::: PROVIDED DATA

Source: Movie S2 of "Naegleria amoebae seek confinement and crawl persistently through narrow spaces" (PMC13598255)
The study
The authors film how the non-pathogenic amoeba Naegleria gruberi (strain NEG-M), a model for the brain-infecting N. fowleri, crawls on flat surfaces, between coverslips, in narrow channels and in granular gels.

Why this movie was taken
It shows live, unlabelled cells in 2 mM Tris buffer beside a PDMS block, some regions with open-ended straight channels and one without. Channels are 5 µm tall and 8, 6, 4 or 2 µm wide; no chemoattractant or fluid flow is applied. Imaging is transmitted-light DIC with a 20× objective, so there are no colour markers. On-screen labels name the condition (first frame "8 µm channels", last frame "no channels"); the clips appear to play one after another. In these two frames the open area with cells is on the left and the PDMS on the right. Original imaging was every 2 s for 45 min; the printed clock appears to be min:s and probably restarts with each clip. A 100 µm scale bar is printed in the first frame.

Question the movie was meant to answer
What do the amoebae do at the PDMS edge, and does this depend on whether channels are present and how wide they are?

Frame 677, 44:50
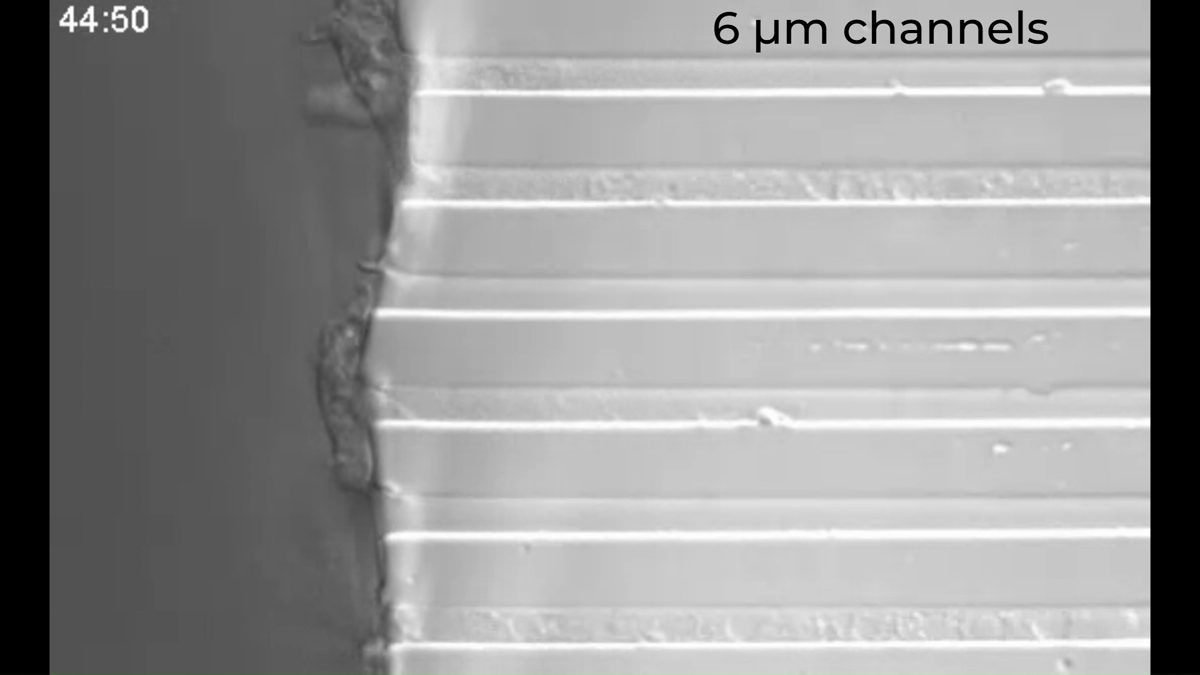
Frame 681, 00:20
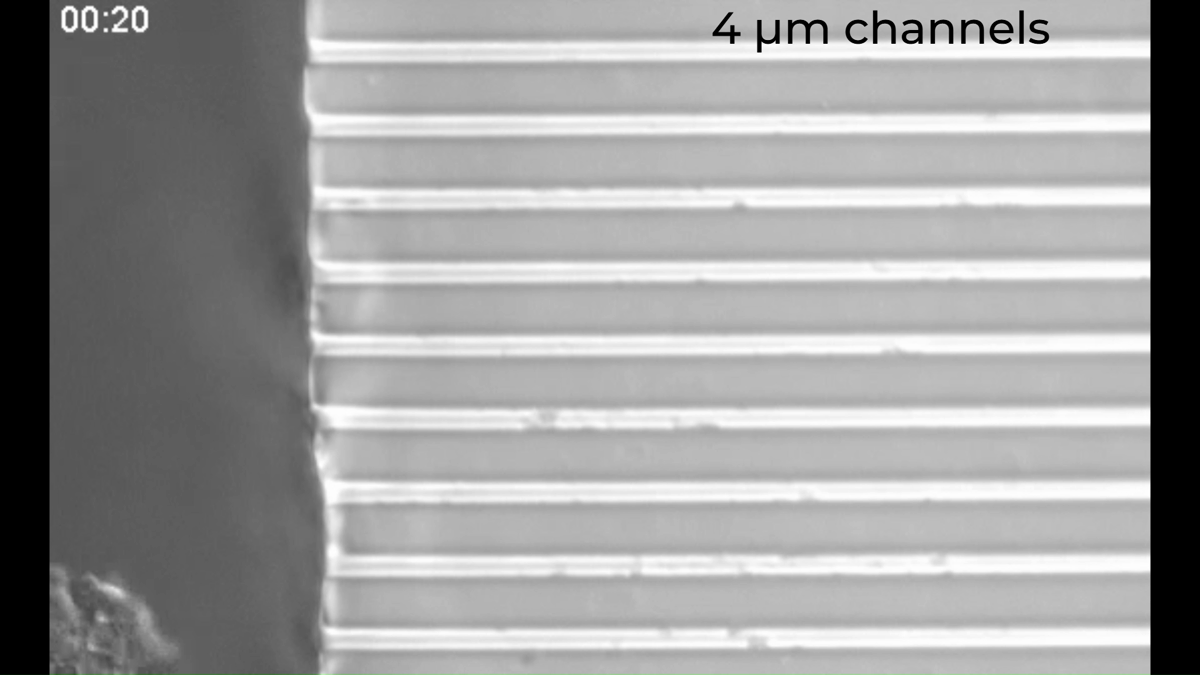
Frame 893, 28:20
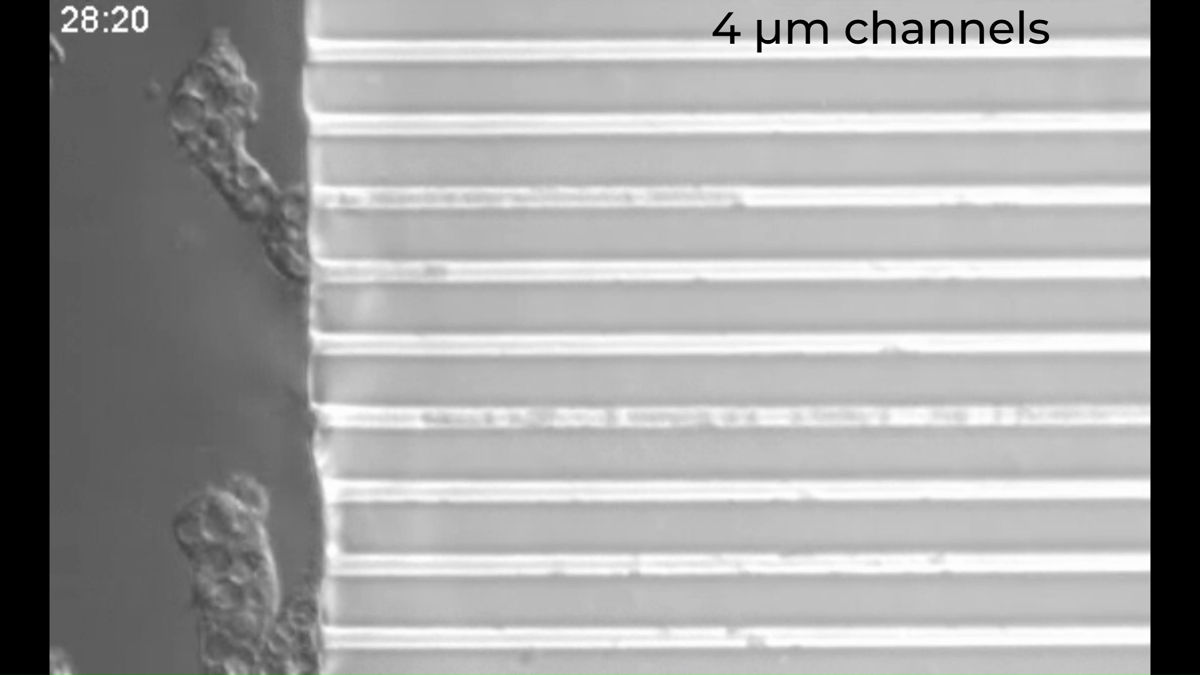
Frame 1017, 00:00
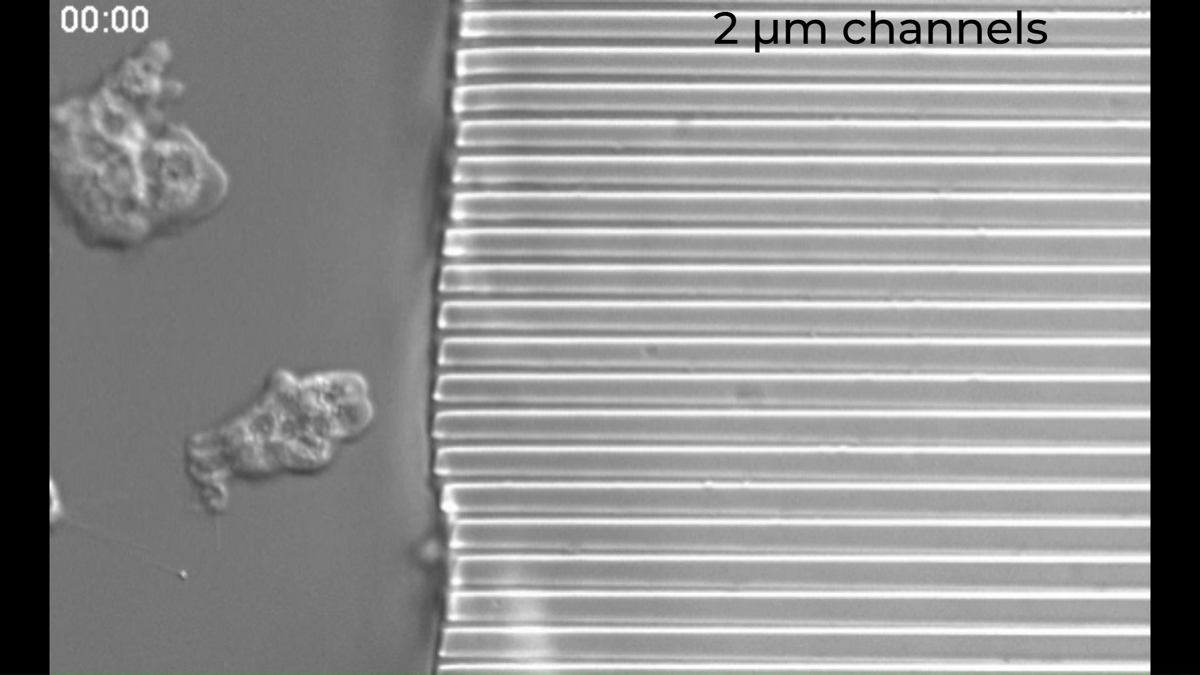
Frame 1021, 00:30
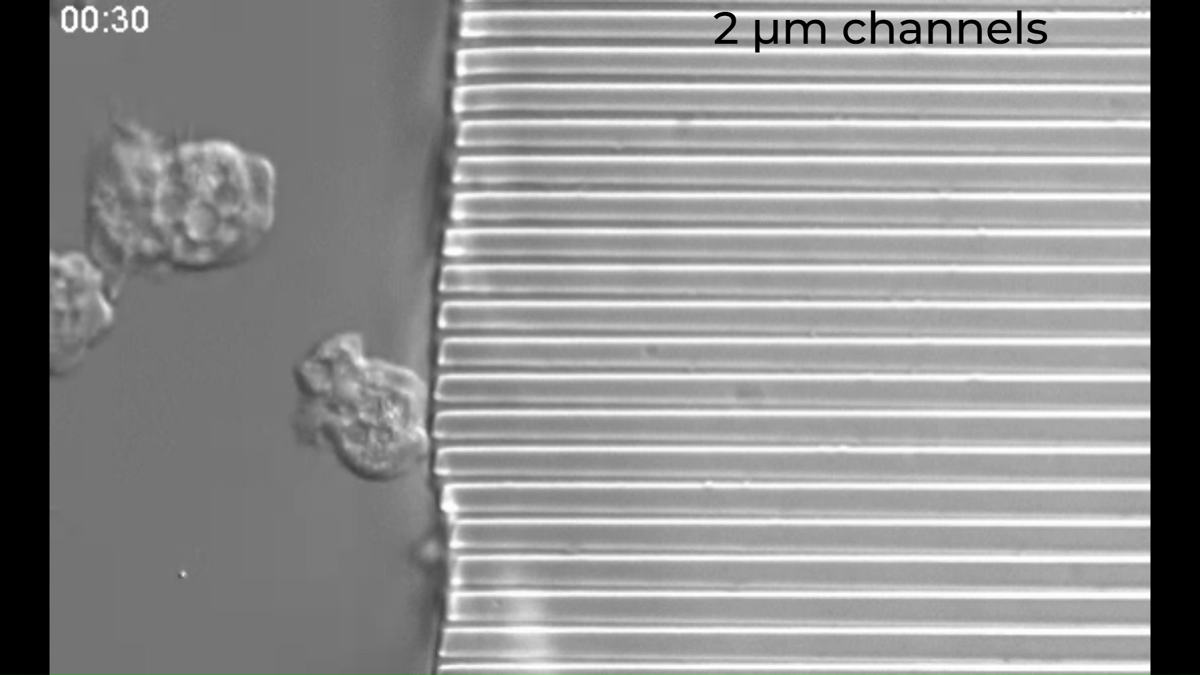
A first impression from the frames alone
Two matched fronts become unequal, and the longer side is the one that becomes occupied. At 19:10 cytoplasm reaches roughly 40 µm into both neighbouring channels beside one visible wall-bound body, and at 25:40 both reach about 36 µm (rough contact-sheet estimates). By 28:20 the split is about 73 against 22 µm. By about 31:00 a whole body is inside the third channel, the longer side. Summed length stays near 70-95 µm while the partition changes. If one cell feeds both, the fronts behave like connected arms sharing a limited supply, balanced for minutes before one wins. That would be symmetry breaking before commitment, by hydraulic exchange or competition for actin or cortex. The frames are sparse, and an elongated second body near the wall at 28:20 could supply one channel.

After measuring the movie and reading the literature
One amoeba's two arms twice retracted together
In one amoeba reaching into two neighbouring 4 µm channels, both arms twice snapped back together while the body outside swelled, and only in the last few minutes did one arm shrink as the other grew and the cell crawled in.

An amoeba at several channel mouths has to stop exploring and pick one. The first reader saw two matched fronts become unequal and proposed arms sharing a limited supply. The quoted lengths are about right; the dynamics between those sparse frames differ.

What this movie cannot test comes first. There is no membrane, actin or pressure marker, and the cause of any retraction is unknown. The pattern below was seen clearly in 1 of 3 bodies that fed two channels.

In that cell, a single forked body pushes one arm towards each mouth at frames 799-802. A second cell touches it only at about 889, after the lengths have parted. Kymographs show both arms lengthening and twice snapping back together: their sum drops from 78 to 45 µm and from 92 to 42 µm. Step changes over frames 820-868 correlate at +0.85; 0.2% of unrelated windows reach that, although the level correlation of 0.77 is reached by 11%. The body's outline swells as the arms retract (step r -0.90, level r -0.56). This fits one shared cytoplasm. A cell-wide contraction is a guess. Arms in neighbouring channels 5 and 7 collapsed close to the two events, so contact or a local disturbance remains a rival; others kept lengthening, which argues against a whole-field artefact.

Competition of the reader's kind appears late at most. From 868 to 883, channel 3 goes from 31 to 57 µm while channel 4 falls from 36 to 4 µm, with the total including a probable third arm at 79-87 µm. That is six points chosen after the fact, step changes are not anticorrelated, and both arms grew again after 883. Channel 4 was the longer arm at 865-868, so early length did not foretell the outcome.

The other bodies limit the claim. In 4 µm channels 6 and 7, arms matched within 2 µm for about four minutes, then retracted separately, and the longer lost. In 6 µm channels 4 and 5, the longer was entered without large joint retractions. So the longer arm won in 2 of 3.

The paper reports protrusions into one or more channels and time protruding before entry, but not arm lengths in the passages read; the Fig. 3 image was unavailable. Late, unpredictable choice between fronts is known in neutrophil-like cells (PMC10150694), and antiphase seesaw competition in macrophages and endothelial cells (PMC12757058). What is left as new is joint retraction before the choice, in one Naegleria cell. The 2 s frames and more two-channel cells would settle whether it is general.

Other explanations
1. Two cells supply the two channels. Against: one forked body at 799-802, one outline spanning both mouths through 883; the newcomer touches at about 889, when lengths are already 66/16 µm. About 5%.
2. Contact with the newcomer causes the split. Against: divergence begins at 868-874. It may have hastened loss of ch4 (20 to 2 µm, 892-895). About 10%.
3. Limited supply shared between arms throughout (the reader's reading). Against for 799-868: positive correlation, sum varies over twofold. Compatible with 868-883 only.
4. Neighbour contact or a local disturbance triggers both joint retractions. For: ch5 and ch7 arms collapse at nearly the same times, and at 829 the body spreads to ch5's mouth. Against: ch7 and ch9 lengthened through the first event, ch6 and ch9 through the second. About 20%.
5. Independent extension-retraction cycles, synchrony by chance. Single arms in ch2 and ch9 do collapse; ch4 and ch7 reach step r 0.57. Against: step-r null. About 15%.
6. Whole-field stage, focus or flow event: the arms that kept lengthening argue against it. About 3%.
7. Nuclear position or channel defects choose the winner: cannot tell.

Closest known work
Nearest: PMC10150694 (passages opened). Neutrophil-like cells at bifurcating channels form competing fronts, commit late and randomly without amplifying early asymmetry, linked to stretching; a losing edge retracts fully. Same: late choice, early asymmetry not predictive, full retraction. Differs: chemotaxing cells at one fork.
PMC12757058 (passages opened): macrophages and endothelial cells on hexagonal networks, antiphase seesaw oscillations of competing arms, generalising a single-junction model (Nat. Phys. 2024, not opened). Same: multi-arm decision. Differs: adhesive cells, antiphase actin activity.
PMC7265309 (abstract only): dendritic cells retract competing protrusions via microtubule/RhoA control.
PMC13598255 (opened): source.
LEFT AS NEW: two joint, in-phase retractions of a Naegleria cell's arms before the choice, in 1 of 3 bodies.

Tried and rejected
A first tracker with a 50 px gap limit lost the ch3 tip at frames 838-847 and gave a false negative correlation; the kymograph overlay supported the wider limit. Rejected: constant summed length throughout; "longer arm wins" as a rule; the newcomer as source of either front. Ch6/7 was tested for the same coupling: early step r 0.91, mid -0.04 (757-790), late level r -0.83 but step r -0.03, sum varying 44-89 µm (832-862), so neither joint retraction nor conserved exchange. Clock cropping failed; times use printed clocks in a check. 6 µm fronts were judged by eye from kymographs and frames. Body area from 886 on was excluded because the mask merges with the second cell.

::::::

*WORK ITEM:* Where a picture appears, skip it and copy the rest of the data word for word.

*OUTPUT FOR THIS EXERCISE:*
Source: Movie S2 of "Naegleria amoebae seek confinement and crawl persistently through narrow spaces" (PMC13598255)
The study
The authors film how the non-pathogenic amoeba Naegleria gruberi (strain NEG-M), a model for the brain-infecting N. fowleri, crawls on flat surfaces, between coverslips, in narrow channels and in granular gels.

Why this movie was taken
It shows live, unlabelled cells in 2 mM Tris buffer beside a PDMS block, some regions with open-ended straight channels and one without. Channels are 5 µm tall and 8, 6, 4 or 2 µm wide; no chemoattractant or fluid flow is applied. Imaging is transmitted-light DIC with a 20× objective, so there are no colour markers. On-screen labels name the condition (first frame "8 µm channels", last frame "no channels"); the clips appear to play one after another. In these two frames the open area with cells is on the left and the PDMS on the right. Original imaging was every 2 s for 45 min; the printed clock appears to be min:s and probably restarts with each clip. A 100 µm scale bar is printed in the first frame.

Question the movie was meant to answer
What do the amoebae do at the PDMS edge, and does this depend on whether channels are present and how wide they are?

Frame 677, 44:50
Frame 681, 00:20
Frame 893, 28:20
Frame 1017, 00:00
Frame 1021, 00:30
A first impression from the frames alone
Two matched fronts become unequal, and the longer side is the one that becomes occupied. At 19:10 cytoplasm reaches roughly 40 µm into both neighbouring channels beside one visible wall-bound body, and at 25:40 both reach about 36 µm (rough contact-sheet estimates). By 28:20 the split is about 73 against 22 µm. By about 31:00 a whole body is inside the third channel, the longer side. Summed length stays near 70-95 µm while the partition changes. If one cell feeds both, the fronts behave like connected arms sharing a limited supply, balanced for minutes before one wins. That would be symmetry breaking before commitment, by hydraulic exchange or competition for actin or cortex. The frames are sparse, and an elongated second body near the wall at 28:20 could supply one channel.

After measuring the movie and reading the literature
One amoeba's two arms twice retracted together
In one amoeba reaching into two neighbouring 4 µm channels, both arms twice snapped back together while the body outside swelled, and only in the last few minutes did one arm shrink as the other grew and the cell crawled in.

An amoeba at several channel mouths has to stop exploring and pick one. The first reader saw two matched fronts become unequal and proposed arms sharing a limited supply. The quoted lengths are about right; the dynamics between those sparse frames differ.

What this movie cannot test comes first. There is no membrane, actin or pressure marker, and the cause of any retraction is unknown. The pattern below was seen clearly in 1 of 3 bodies that fed two channels.

In that cell, a single forked body pushes one arm towards each mouth at frames 799-802. A second cell touches it only at about 889, after the lengths have parted. Kymographs show both arms lengthening and twice snapping back together: their sum drops from 78 to 45 µm and from 92 to 42 µm. Step changes over frames 820-868 correlate at +0.85; 0.2% of unrelated windows reach that, although the level correlation of 0.77 is reached by 11%. The body's outline swells as the arms retract (step r -0.90, level r -0.56). This fits one shared cytoplasm. A cell-wide contraction is a guess. Arms in neighbouring channels 5 and 7 collapsed close to the two events, so contact or a local disturbance remains a rival; others kept lengthening, which argues against a whole-field artefact.

Competition of the reader's kind appears late at most. From 868 to 883, channel 3 goes from 31 to 57 µm while channel 4 falls from 36 to 4 µm, with the total including a probable third arm at 79-87 µm. That is six points chosen after the fact, step changes are not anticorrelated, and both arms grew again after 883. Channel 4 was the longer arm at 865-868, so early length did not foretell the outcome.

The other bodies limit the claim. In 4 µm channels 6 and 7, arms matched within 2 µm for about four minutes, then retracted separately, and the longer lost. In 6 µm channels 4 and 5, the longer was entered without large joint retractions. So the longer arm won in 2 of 3.

The paper reports protrusions into one or more channels and time protruding before entry, but not arm lengths in the passages read; the Fig. 3 image was unavailable. Late, unpredictable choice between fronts is known in neutrophil-like cells (PMC10150694), and antiphase seesaw competition in macrophages and endothelial cells (PMC12757058). What is left as new is joint retraction before the choice, in one Naegleria cell. The 2 s frames and more two-channel cells would settle whether it is general.

Other explanations
1. Two cells supply the two channels. Against: one forked body at 799-802, one outline spanning both mouths through 883; the newcomer touches at about 889, when lengths are already 66/16 µm. About 5%.
2. Contact with the newcomer causes the split. Against: divergence begins at 868-874. It may have hastened loss of ch4 (20 to 2 µm, 892-895). About 10%.
3. Limited supply shared between arms throughout (the reader's reading). Against for 799-868: positive correlation, sum varies over twofold. Compatible with 868-883 only.
4. Neighbour contact or a local disturbance triggers both joint retractions. For: ch5 and ch7 arms collapse at nearly the same times, and at 829 the body spreads to ch5's mouth. Against: ch7 and ch9 lengthened through the first event, ch6 and ch9 through the second. About 20%.
5. Independent extension-retraction cycles, synchrony by chance. Single arms in ch2 and ch9 do collapse; ch4 and ch7 reach step r 0.57. Against: step-r null. About 15%.
6. Whole-field stage, focus or flow event: the arms that kept lengthening argue against it. About 3%.
7. Nuclear position or channel defects choose the winner: cannot tell.

Closest known work
Nearest: PMC10150694 (passages opened). Neutrophil-like cells at bifurcating channels form competing fronts, commit late and randomly without amplifying early asymmetry, linked to stretching; a losing edge retracts fully. Same: late choice, early asymmetry not predictive, full retraction. Differs: chemotaxing cells at one fork.
PMC12757058 (passages opened): macrophages and endothelial cells on hexagonal networks, antiphase seesaw oscillations of competing arms, generalising a single-junction model (Nat. Phys. 2024, not opened). Same: multi-arm decision. Differs: adhesive cells, antiphase actin activity.
PMC7265309 (abstract only): dendritic cells retract competing protrusions via microtubule/RhoA control.
PMC13598255 (opened): source.
LEFT AS NEW: two joint, in-phase retractions of a Naegleria cell's arms before the choice, in 1 of 3 bodies.

Tried and rejected
A first tracker with a 50 px gap limit lost the ch3 tip at frames 838-847 and gave a false negative correlation; the kymograph overlay supported the wider limit. Rejected: constant summed length throughout; "longer arm wins" as a rule; the newcomer as source of either front. Ch6/7 was tested for the same coupling: early step r 0.91, mid -0.04 (757-790), late level r -0.83 but step r -0.03, sum varying 44-89 µm (832-862), so neither joint retraction nor conserved exchange. Clock cropping failed; times use printed clocks in a check. 6 µm fronts were judged by eye from kymographs and frames. Body area from 886 on was excluded because the mask merges with the second cell.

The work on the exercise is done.